**Try it**
Set down exactly the lines below between the line holding "Question the movie was meant to answer" and the line holding "Continued from: Frame 150, 59.6 s", inclusive; no other line belongs in the answer.

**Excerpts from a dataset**
§ §
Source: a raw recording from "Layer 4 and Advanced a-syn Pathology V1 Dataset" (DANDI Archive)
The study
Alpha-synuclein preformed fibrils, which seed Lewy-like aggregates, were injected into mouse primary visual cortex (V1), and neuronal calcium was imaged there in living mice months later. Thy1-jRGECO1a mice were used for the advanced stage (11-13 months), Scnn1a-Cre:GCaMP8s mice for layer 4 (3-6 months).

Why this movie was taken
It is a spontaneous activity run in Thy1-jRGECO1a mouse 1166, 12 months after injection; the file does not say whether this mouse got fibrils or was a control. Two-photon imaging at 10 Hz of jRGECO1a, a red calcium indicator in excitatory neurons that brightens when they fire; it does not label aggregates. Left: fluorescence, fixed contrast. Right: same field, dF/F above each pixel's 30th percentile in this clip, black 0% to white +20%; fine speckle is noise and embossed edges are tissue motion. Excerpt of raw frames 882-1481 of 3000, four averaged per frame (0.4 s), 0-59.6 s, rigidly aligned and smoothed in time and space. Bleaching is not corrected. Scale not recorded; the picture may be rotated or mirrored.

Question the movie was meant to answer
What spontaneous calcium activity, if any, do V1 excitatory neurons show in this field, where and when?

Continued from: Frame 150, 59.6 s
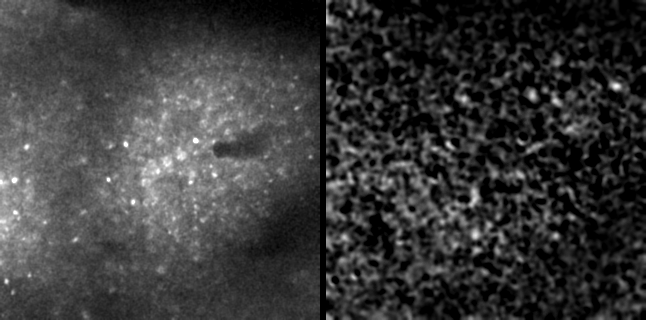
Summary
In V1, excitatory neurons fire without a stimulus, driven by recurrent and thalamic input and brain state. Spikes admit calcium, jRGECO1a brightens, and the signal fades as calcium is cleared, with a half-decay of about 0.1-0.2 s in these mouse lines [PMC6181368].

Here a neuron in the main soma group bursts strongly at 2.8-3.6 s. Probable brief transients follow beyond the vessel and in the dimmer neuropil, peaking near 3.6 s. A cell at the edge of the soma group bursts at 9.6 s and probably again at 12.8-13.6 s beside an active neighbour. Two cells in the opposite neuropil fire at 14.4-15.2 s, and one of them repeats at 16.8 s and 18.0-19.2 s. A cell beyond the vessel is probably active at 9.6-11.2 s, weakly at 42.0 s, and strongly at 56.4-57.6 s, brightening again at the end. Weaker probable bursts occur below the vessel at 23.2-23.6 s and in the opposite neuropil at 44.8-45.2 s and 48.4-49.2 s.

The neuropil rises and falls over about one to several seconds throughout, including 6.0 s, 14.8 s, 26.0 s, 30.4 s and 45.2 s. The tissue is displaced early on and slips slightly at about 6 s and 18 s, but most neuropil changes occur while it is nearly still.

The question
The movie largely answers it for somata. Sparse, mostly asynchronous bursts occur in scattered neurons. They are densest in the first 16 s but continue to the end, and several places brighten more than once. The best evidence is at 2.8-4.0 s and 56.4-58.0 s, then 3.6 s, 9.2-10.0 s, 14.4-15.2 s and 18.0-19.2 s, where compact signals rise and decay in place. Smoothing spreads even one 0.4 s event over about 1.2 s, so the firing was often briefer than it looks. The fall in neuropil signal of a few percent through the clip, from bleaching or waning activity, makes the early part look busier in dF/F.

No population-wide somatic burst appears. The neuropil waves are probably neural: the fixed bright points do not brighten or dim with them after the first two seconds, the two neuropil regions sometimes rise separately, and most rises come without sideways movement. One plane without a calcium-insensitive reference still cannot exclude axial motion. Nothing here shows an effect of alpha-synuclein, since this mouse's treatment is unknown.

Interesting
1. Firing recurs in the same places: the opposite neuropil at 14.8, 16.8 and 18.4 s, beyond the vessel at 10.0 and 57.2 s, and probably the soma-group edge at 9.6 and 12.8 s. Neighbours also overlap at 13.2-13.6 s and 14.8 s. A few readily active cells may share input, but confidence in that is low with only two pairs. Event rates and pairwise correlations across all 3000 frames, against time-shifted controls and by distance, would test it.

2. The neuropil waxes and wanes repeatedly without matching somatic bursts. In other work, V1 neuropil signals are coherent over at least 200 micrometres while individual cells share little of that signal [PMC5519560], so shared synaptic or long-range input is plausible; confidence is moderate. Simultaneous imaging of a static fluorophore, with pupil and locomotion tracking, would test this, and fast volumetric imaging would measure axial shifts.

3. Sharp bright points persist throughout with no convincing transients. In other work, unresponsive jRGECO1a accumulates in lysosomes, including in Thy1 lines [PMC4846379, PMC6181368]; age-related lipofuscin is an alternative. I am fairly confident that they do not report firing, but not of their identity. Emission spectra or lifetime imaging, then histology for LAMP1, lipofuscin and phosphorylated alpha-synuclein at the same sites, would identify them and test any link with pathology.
§ §
**Answer to this exercise**
Question the movie was meant to answer
What spontaneous calcium activity, if any, do V1 excitatory neurons show in this field, where and when?

Continued from: Frame 150, 59.6 s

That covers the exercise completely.